Problem details
In the listing below, find the line containing "At the matching" and the line containing "Frame 74, 55.7 s". Repeat exactly those two lines and every line between them, nothing more.

Start of Block

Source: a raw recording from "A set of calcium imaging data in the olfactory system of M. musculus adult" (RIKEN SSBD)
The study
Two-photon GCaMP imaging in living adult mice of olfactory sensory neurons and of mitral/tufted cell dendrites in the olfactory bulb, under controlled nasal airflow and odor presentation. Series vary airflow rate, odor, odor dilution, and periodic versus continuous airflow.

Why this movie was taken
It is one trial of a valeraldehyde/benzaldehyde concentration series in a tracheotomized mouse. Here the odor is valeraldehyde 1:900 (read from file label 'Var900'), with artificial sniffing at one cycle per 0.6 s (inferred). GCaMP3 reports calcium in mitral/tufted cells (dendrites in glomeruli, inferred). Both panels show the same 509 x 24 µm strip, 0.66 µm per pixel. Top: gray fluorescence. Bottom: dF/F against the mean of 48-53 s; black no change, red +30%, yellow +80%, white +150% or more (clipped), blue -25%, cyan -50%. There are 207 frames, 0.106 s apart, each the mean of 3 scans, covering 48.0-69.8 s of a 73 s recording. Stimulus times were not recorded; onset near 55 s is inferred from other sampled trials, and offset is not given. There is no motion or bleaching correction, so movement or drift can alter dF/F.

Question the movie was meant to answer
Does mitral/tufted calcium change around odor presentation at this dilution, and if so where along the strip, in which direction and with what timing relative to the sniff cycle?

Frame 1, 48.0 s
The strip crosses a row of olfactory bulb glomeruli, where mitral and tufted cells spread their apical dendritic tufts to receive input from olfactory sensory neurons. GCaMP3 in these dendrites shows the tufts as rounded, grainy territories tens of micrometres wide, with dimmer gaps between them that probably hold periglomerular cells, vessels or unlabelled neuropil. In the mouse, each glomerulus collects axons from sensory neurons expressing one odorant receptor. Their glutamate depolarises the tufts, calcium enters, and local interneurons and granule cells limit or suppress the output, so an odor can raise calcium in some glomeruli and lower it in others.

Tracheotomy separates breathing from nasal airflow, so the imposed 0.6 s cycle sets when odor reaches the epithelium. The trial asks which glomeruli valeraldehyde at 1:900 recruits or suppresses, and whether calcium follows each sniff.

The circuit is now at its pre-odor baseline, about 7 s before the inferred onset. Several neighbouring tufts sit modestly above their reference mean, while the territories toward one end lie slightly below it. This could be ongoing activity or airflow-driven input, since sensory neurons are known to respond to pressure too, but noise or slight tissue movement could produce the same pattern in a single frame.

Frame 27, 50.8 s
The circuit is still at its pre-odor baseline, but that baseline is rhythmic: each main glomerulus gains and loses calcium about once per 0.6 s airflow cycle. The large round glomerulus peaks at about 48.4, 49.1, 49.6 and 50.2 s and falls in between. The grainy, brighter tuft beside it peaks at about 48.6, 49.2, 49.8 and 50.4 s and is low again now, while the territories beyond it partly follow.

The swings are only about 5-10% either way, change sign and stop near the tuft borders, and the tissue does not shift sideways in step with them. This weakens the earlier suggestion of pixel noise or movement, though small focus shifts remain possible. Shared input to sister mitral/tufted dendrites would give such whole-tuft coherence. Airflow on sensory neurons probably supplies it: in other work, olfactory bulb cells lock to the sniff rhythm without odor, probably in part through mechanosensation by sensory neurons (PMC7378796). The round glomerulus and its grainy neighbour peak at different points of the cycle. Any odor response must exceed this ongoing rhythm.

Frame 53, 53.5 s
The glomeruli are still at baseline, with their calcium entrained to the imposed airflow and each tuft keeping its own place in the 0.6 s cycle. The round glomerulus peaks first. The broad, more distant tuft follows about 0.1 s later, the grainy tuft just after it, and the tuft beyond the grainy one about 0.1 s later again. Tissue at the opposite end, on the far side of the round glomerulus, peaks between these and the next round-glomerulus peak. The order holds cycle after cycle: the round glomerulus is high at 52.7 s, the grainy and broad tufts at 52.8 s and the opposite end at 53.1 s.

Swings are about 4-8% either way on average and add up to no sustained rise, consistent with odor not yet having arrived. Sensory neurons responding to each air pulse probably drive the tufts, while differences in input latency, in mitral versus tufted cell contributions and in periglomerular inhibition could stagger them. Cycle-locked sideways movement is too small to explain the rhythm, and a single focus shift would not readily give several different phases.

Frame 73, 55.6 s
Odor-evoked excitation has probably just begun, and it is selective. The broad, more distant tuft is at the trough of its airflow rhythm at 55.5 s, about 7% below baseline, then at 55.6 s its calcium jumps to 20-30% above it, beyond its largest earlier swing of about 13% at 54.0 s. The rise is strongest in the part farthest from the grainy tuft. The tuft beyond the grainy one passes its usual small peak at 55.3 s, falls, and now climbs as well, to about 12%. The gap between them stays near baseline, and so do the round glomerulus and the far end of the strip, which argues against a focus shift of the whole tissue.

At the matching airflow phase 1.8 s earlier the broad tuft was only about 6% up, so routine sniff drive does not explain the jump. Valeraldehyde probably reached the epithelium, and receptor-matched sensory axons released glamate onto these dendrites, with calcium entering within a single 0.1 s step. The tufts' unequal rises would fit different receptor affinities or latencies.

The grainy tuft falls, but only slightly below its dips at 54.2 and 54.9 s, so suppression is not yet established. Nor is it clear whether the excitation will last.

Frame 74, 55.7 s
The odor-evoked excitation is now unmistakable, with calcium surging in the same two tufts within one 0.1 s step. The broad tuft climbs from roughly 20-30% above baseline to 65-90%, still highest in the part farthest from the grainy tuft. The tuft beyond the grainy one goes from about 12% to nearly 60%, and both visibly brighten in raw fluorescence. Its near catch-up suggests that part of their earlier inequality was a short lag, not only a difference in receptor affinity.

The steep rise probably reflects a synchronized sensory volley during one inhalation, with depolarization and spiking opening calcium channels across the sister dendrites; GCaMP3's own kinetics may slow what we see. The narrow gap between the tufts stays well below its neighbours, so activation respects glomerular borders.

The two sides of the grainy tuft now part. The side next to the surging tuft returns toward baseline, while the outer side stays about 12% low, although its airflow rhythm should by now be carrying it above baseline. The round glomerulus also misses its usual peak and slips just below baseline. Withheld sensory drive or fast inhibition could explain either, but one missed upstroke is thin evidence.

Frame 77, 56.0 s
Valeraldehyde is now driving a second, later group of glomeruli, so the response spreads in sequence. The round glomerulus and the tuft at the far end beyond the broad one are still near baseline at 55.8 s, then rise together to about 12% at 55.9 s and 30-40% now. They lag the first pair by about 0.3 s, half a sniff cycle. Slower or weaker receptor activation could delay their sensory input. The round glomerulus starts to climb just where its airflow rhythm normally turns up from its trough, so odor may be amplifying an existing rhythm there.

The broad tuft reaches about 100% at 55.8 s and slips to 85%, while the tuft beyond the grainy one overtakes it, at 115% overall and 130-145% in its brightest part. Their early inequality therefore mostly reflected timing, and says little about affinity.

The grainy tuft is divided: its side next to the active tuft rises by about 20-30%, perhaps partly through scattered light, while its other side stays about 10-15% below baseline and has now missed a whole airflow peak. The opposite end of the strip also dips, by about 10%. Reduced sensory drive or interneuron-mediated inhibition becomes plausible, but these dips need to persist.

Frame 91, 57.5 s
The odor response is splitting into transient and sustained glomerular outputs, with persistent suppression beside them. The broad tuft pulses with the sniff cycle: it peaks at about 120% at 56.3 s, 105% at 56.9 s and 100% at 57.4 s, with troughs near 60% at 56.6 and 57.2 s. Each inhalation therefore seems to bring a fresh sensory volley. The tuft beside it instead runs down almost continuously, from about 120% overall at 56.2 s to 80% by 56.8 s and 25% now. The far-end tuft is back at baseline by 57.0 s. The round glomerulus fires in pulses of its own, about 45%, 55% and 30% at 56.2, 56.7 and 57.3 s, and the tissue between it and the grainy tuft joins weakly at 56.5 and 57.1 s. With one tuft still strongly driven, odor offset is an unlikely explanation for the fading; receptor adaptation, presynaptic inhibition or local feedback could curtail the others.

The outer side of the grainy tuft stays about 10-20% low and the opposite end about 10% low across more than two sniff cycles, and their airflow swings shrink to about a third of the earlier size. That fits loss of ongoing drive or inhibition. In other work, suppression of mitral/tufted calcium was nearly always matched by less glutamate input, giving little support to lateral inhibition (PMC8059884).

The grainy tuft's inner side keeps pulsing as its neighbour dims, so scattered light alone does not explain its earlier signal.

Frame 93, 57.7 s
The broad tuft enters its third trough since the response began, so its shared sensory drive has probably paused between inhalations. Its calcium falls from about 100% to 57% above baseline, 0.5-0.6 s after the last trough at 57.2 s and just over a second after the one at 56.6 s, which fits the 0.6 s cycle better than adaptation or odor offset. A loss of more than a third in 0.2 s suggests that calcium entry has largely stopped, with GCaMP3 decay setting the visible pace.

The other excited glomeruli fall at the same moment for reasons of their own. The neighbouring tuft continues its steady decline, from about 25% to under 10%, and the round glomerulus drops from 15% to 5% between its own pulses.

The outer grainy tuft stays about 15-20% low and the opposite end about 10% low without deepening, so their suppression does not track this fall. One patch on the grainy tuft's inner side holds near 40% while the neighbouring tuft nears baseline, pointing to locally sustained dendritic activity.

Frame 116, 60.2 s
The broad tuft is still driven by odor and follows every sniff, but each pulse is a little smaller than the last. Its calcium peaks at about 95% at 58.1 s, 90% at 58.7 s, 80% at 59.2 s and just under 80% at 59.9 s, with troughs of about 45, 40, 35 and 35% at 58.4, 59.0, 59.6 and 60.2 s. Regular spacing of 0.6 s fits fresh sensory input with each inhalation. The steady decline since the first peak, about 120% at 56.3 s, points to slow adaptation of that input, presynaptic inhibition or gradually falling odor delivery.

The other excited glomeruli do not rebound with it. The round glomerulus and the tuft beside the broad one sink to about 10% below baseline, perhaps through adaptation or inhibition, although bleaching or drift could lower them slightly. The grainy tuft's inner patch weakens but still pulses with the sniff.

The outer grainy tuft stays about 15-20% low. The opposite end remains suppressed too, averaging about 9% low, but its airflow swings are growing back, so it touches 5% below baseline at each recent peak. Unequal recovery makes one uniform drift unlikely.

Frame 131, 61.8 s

End of Block

Task solution
At the matching airflow phase 1.8 s earlier the broad tuft was only about 6% up, so routine sniff drive does not explain the jump. Valeraldehyde probably reached the epithelium, and receptor-matched sensory axons released glamate onto these dendrites, with calcium entering within a single 0.1 s step. The tufts' unequal rises would fit different receptor affinities or latencies.

The grainy tuft falls, but only slightly below its dips at 54.2 and 54.9 s, so suppression is not yet established. Nor is it clear whether the excitation will last.

Frame 74, 55.7 s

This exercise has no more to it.